Yahweh: from the Hebrew verb "hayah" (to be), "the one who causes to be." The God of Israel, whose name was revealed to Moses (Exodus 3.14).
Yantra: a visual (often geometric) configuration which contains sacred power or energy. A yantric pattern involving the spatial relationship between the cardinal directions often serves as the basis of the foundation in the construction of a Hindu or Buddhist temple. More commonly seen in the design of a mandala, a geometric pattern designed to guide one visually through prayer and meditation.
Yasukuni Shrine: established in 1869 in Tokyo, the Shinto shrine that commemorates (and within which are enshrined) Japanese war dead. Yasukuni Shrine has been a source of international political controversy over the years, particularly when Japanese political figures have in the past made official visits there, as many soldiers, officers and officials from the Pacific War (1931-45) are enshrined here as well.
YHWH: the Tetragrammaton; Yahweh.
Yin: in traditional Chinese thought, the female aspect or force of the universe. It includes darkness, the earth, moisture and passivity. Yin is the balanced and yet dynamic counterpart of Yahng.
Yoga: in Hinduism, a "method" or "path" for achieving spiritual enlightenment. See also Four Paths to God.

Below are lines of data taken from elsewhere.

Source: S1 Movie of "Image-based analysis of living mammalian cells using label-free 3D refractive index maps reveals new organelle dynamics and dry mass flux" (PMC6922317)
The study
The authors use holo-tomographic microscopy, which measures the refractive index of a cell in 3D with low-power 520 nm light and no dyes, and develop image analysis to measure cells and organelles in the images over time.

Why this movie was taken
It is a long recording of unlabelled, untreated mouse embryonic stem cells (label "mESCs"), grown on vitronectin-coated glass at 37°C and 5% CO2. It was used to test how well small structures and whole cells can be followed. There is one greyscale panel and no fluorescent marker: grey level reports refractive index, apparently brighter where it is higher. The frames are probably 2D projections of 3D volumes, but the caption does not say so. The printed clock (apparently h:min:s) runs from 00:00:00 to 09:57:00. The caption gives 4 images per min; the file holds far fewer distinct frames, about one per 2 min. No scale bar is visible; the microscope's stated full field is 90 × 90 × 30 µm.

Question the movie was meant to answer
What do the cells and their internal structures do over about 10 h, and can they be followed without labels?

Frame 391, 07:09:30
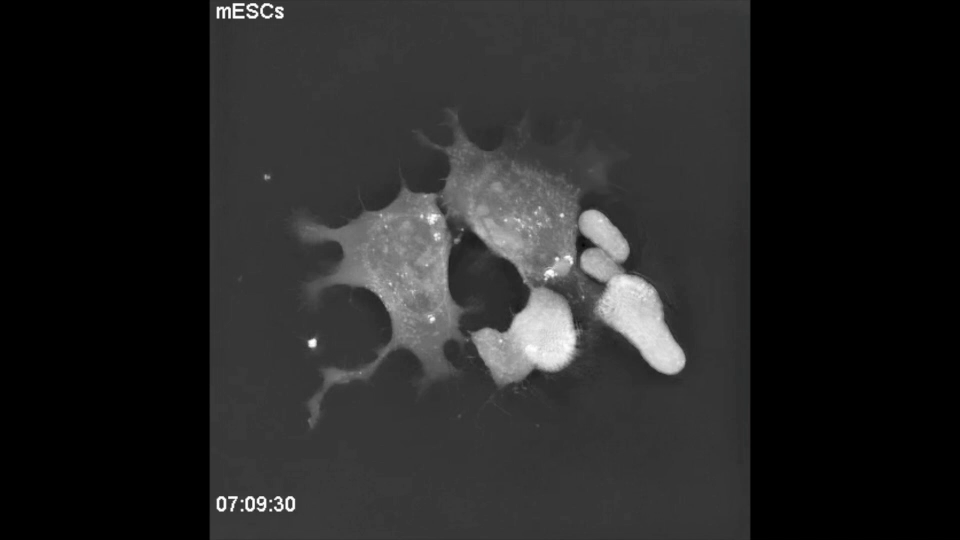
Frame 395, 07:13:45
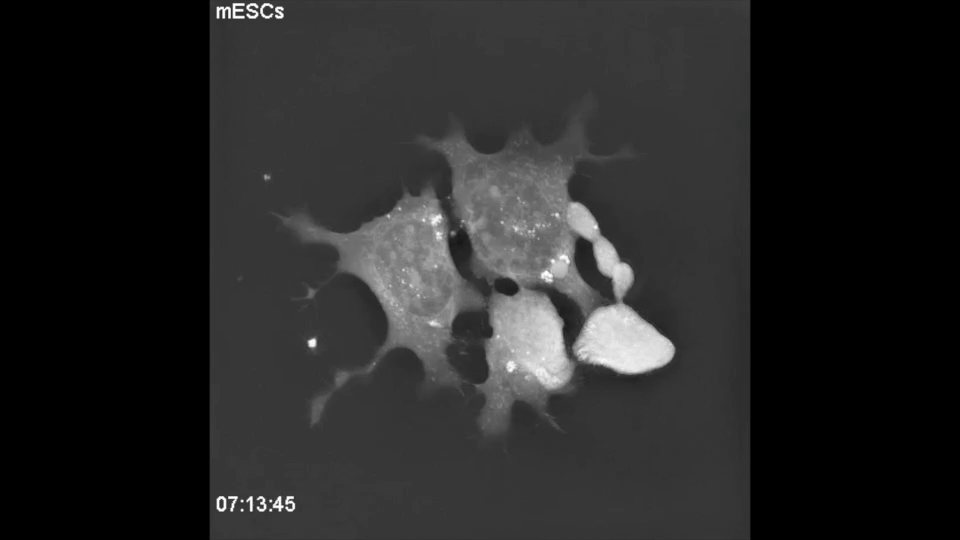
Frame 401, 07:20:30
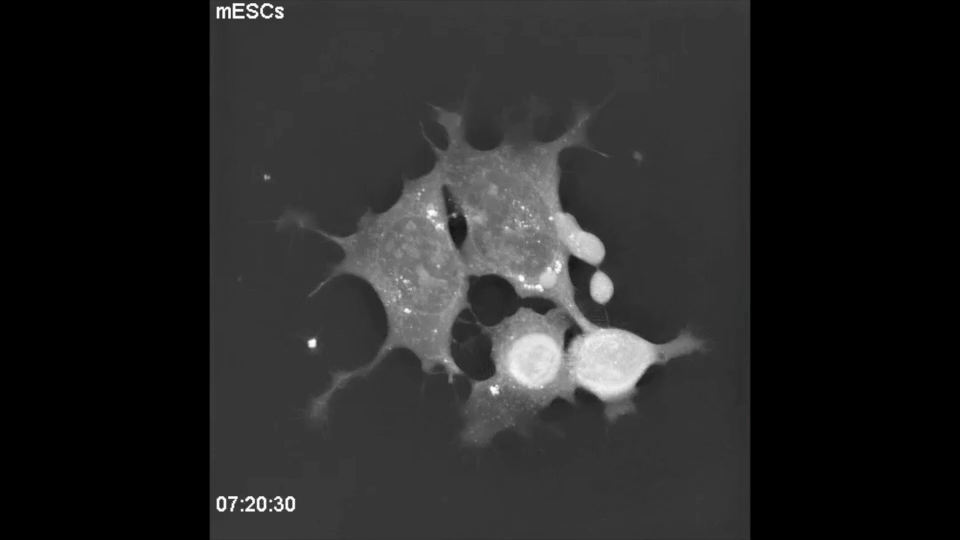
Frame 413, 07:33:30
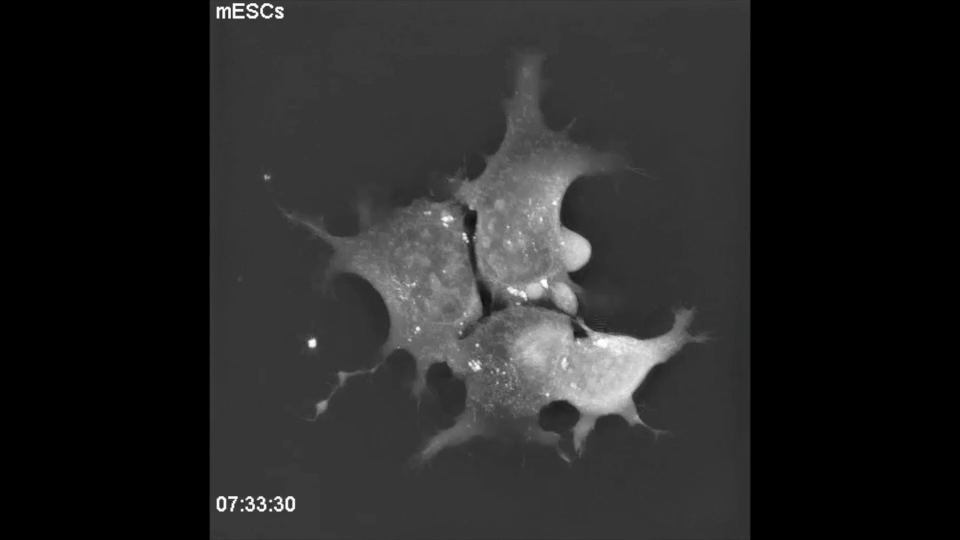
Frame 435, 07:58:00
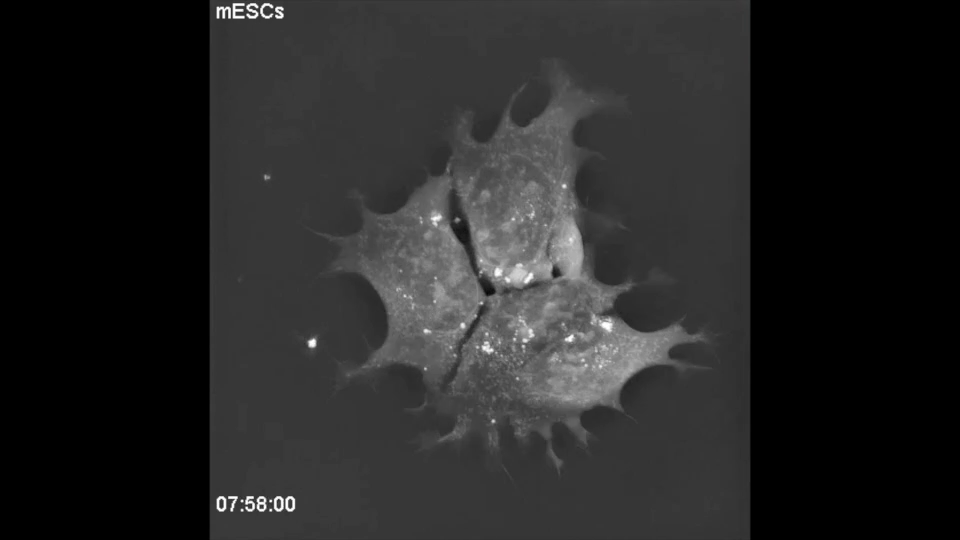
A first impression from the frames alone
A cytoplasmic lobe shed around division stays motile and persists in the island's free edge. Seen: a folded process on a thin neck appears with the tipping cell near 07:08. It pearls into beads by 07:13, two beads merge, and an end bead comes free by 07:22. The remaining lobe rounds on the inner daughter's flank, sprouts a spike by 07:40 and elongates along it by 07:57. A rounded bulge remains there at 08:31, and a dense area persists at this corner to the end, lying on the smooth arc. No nucleus is visible in it. Inference: a division from a tall, poorly attached position pinched off an anucleate cytoplast that kept actomyosin and adhesion for an hour or more, and perhaps joined the tissue edge. Motile cytoplasts are known from other cells, but spontaneous formation at division and retention between neighbours would be notable. A hidden link to a cell could also explain it.

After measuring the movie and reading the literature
Dividing stem cell sheds a persisting cell fragment
In one of four daughter cells in this recording, a lump of cytoplasm with no visible nucleus came away after division, stuck to a neighbouring cell, kept changing shape, and stayed visible as a distinct dense body for about an hour, perhaps until the recording ended two and a half hours later.

This is one event: one of four daughters in this movie. It was not seen in four HeLa daughters in another movie. The decisive tests, a 3D look for a hidden link or nucleus and labels for exchange, cannot be run on a projected, unlabelled movie.

The second cell divides with one daughter low and the other above. At 428 min the upper daughter slides into the imaged volume trailing a folded tail on a thin neck. The tail behaves like a liquid thread: it beads, two beads merge, and the neck breaks. The weakest grey level between lobe and end bead falls from 186 to background within four frames; bead to parent reaches background by frame 400, with a faint thread to about 406. A lobe of about 110-145 µm³, some 8% of the cell, thus loses every visible link to its parent. Its formation was out of view.

The lobe lands on the flank of the older inner daughter. Its index stays near its parent's and well above the host's, and above the host's own free edge in all 29 frames sampled. Edges are themselves brighter than cell centres, so part of the step is ordinary, and after frame 463 the excess is only 14-40%. The lobe then grows a spike, arches over to the lower cells and draws in to the three-cell corner. At frames 439-465 it is an outlined oval beside a dark gap; the outline fades at 470-500 and is faint at 515-543. A profile test for that boundary was inconclusive. No nucleolus is visible in it.

So separation is shown, and a distinct body for about an hour is likely. That it lacks a nucleus, moves by its own motors, never re-fused after touching the lower cells, or joined the tissue edge is untested. The cause is inferred: the mitotic cell was pressed to the inner daughter before slipping, and a similar neck stretched between neighbours in the first division without shedding a body.

Blebbisomes are released in much this way, by retraction and severing of a nanotube, so this is a new setting for a known kind of event. The paper does not report it in the text and figures I opened, including Figs 5, 6 and S8. Its tracking movie labels the lobe, and briefly the falling daughter, as cell 1's lineage, so the Fig 6c traces near 430-450 min probably include misassigned material. The lobe appears too late to explain the reported mitotic mass loss.

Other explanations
1) Fused early with the inner daughter and is now her bulge: 0.15. For: seamless contact at 404-416; notch test inconclusive. Against: density step kept; outline at 439-465.
2) Re-fused later with its parent or the parent's sister as an arm of it: 0.2. For: spike meets their lamella; similar density afterwards. Against: closed oval at 439, notch in the margin at 465-472.
3) Engulfed or overlain by the inner daughter rather than wedged beside her: 0.15 (can be true together with a separate body). It bulges into the free edge at 465, against full engulfment.
4) Late dense corner is only thick tensed edge: 0.45 for frames 470-543, where the excess over ordinary edge is just 14-40%; about 0.1 for 439-465.
5) Hidden nucleus: 0.05; micronucleus not testable.
6) Artefact or debris: under 0.03; neck is sharp and continuous from 390.
7) Apoptotic body: 0.03; parent and sister spread to the end.

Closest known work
Nearest, opened: PMC11906356 (blebbisomes, Nat Cell Biol 2025). Same: no definable nucleus, 5-20 µm, motile, released in one retraction event by severing a membrane nanotube, including from mouse embryonic fibroblasts. Differs: left on the substrate by motile cells, continuous blebbing (not seen here). In the passages read, no release at division and no lodging between neighbours. What is left as new: timing just after division, a neighbouring cell as likely anchor, and retention at a cell corner, in one event.
PMC10875028 (opened; review): fragments pinch off embryo blastomeres and can be reabsorbed by the parent; fusion with a neighbour is discussed; described as unique to preimplantation development and following micronuclei. Differs: embryo; no spiking lobe; no chromosome evidence here.
Abstracts only: PMC12341899 and PMC4552846, experimentally made anucleate cells or fragments move or bleb; PMC13419584, neutrophil cytoplasts; PMC13435825, midbody remnants as large vesicles, whereas this lobe sits away from the link to the sister and is much bigger than I would expect of a remnant (inference).

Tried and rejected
Bright granule tracking as identity tag jumped between granules; not used. Lobe readings at frames 391, 427 and perhaps 457 missed the lobe, and the left-daughter box was off the cell early; not used. Horizontal notch test did not reliably beat its control; counted as inconclusive. Edge-strip profile gave only a small late excess. S2 and S3 opened for repeats: none. Literature searches on shedding at mitosis gave no direct precedent. First script failed on a missing module.

Yogi: in Hinduism, one who practices a yoga or yogic technique.
Zakat: the Arabic term for charity, specifically, an annual gift of 1/40th or 2.5% of one's assets for the relief of the poor; in Islam, one of the Five Pillars of Faith.
Zazen (Zen): Japanese, "seated meditation;" the tradition of Buddhism that emphasizes enlightenment, or satori, as the immediate and subjective experience of one's own Buddha nature.